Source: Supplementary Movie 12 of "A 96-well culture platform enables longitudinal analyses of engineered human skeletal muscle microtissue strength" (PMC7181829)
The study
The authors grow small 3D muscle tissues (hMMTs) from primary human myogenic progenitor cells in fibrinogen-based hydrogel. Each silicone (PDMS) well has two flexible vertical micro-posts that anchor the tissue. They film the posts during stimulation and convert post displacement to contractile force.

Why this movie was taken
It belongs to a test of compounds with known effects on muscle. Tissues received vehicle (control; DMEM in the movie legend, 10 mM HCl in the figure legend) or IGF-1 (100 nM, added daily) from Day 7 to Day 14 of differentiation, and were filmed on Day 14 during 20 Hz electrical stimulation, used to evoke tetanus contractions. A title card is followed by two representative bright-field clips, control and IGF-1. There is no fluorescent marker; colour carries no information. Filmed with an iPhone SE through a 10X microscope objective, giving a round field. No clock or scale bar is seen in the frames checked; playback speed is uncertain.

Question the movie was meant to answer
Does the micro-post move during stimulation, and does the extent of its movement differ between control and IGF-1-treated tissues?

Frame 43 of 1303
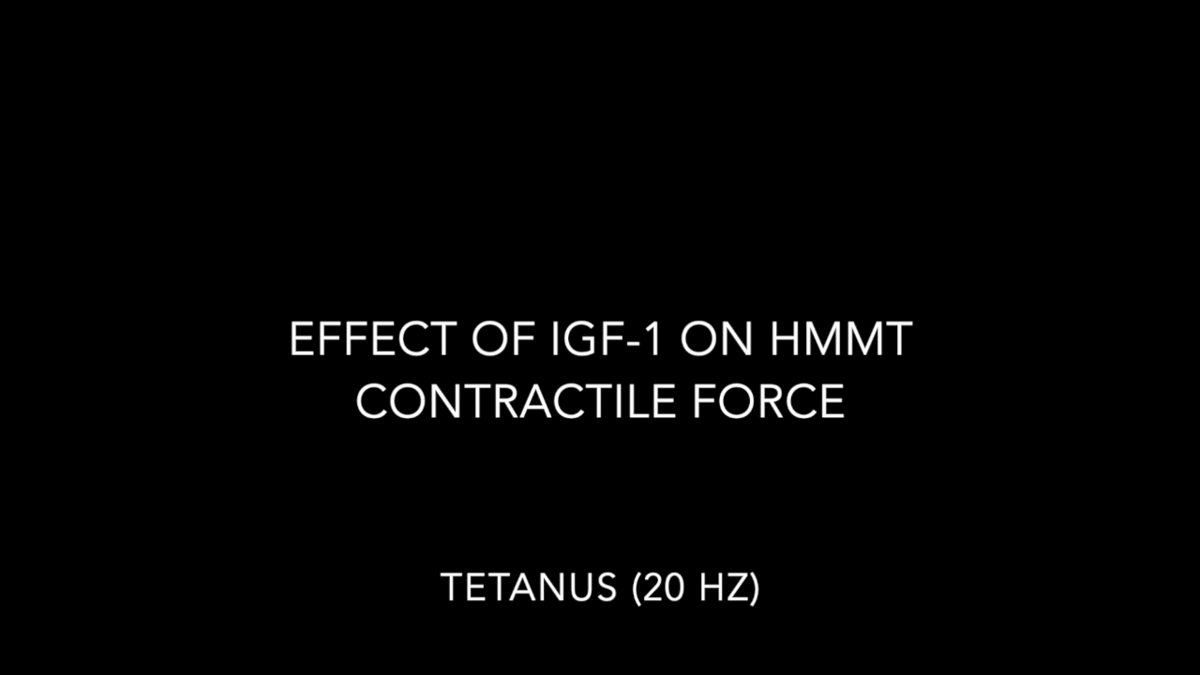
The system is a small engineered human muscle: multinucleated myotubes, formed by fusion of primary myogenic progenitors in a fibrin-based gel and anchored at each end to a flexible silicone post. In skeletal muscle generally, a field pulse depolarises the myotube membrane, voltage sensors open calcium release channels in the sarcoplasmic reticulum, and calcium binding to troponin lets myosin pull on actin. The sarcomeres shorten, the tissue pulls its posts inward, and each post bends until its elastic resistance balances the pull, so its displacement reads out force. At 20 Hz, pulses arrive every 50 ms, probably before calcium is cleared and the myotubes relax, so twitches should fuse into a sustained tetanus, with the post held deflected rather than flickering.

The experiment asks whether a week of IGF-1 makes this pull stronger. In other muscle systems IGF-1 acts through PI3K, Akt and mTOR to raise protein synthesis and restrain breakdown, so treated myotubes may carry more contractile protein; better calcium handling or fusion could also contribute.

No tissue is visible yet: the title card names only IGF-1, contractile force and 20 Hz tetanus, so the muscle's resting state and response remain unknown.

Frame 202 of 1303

WORK TO COMPLETE » Return each record as written, minus its images.

REPLY TO THE TASK »
Source: Supplementary Movie 12 of "A 96-well culture platform enables longitudinal analyses of engineered human skeletal muscle microtissue strength" (PMC7181829)
The study
The authors grow small 3D muscle tissues (hMMTs) from primary human myogenic progenitor cells in fibrinogen-based hydrogel. Each silicone (PDMS) well has two flexible vertical micro-posts that anchor the tissue. They film the posts during stimulation and convert post displacement to contractile force.

Why this movie was taken
It belongs to a test of compounds with known effects on muscle. Tissues received vehicle (control; DMEM in the movie legend, 10 mM HCl in the figure legend) or IGF-1 (100 nM, added daily) from Day 7 to Day 14 of differentiation, and were filmed on Day 14 during 20 Hz electrical stimulation, used to evoke tetanus contractions. A title card is followed by two representative bright-field clips, control and IGF-1. There is no fluorescent marker; colour carries no information. Filmed with an iPhone SE through a 10X microscope objective, giving a round field. No clock or scale bar is seen in the frames checked; playback speed is uncertain.

Question the movie was meant to answer
Does the micro-post move during stimulation, and does the extent of its movement differ between control and IGF-1-treated tissues?

Frame 43 of 1303
The system is a small engineered human muscle: multinucleated myotubes, formed by fusion of primary myogenic progenitors in a fibrin-based gel and anchored at each end to a flexible silicone post. In skeletal muscle generally, a field pulse depolarises the myotube membrane, voltage sensors open calcium release channels in the sarcoplasmic reticulum, and calcium binding to troponin lets myosin pull on actin. The sarcomeres shorten, the tissue pulls its posts inward, and each post bends until its elastic resistance balances the pull, so its displacement reads out force. At 20 Hz, pulses arrive every 50 ms, probably before calcium is cleared and the myotubes relax, so twitches should fuse into a sustained tetanus, with the post held deflected rather than flickering.

The experiment asks whether a week of IGF-1 makes this pull stronger. In other muscle systems IGF-1 acts through PI3K, Akt and mTOR to raise protein synthesis and restrain breakdown, so treated myotubes may carry more contractile protein; better calcium handling or fusion could also contribute.

No tissue is visible yet: the title card names only IGF-1, contractile force and 20 Hz tetanus, so the muscle's resting state and response remain unknown.

Frame 202 of 1303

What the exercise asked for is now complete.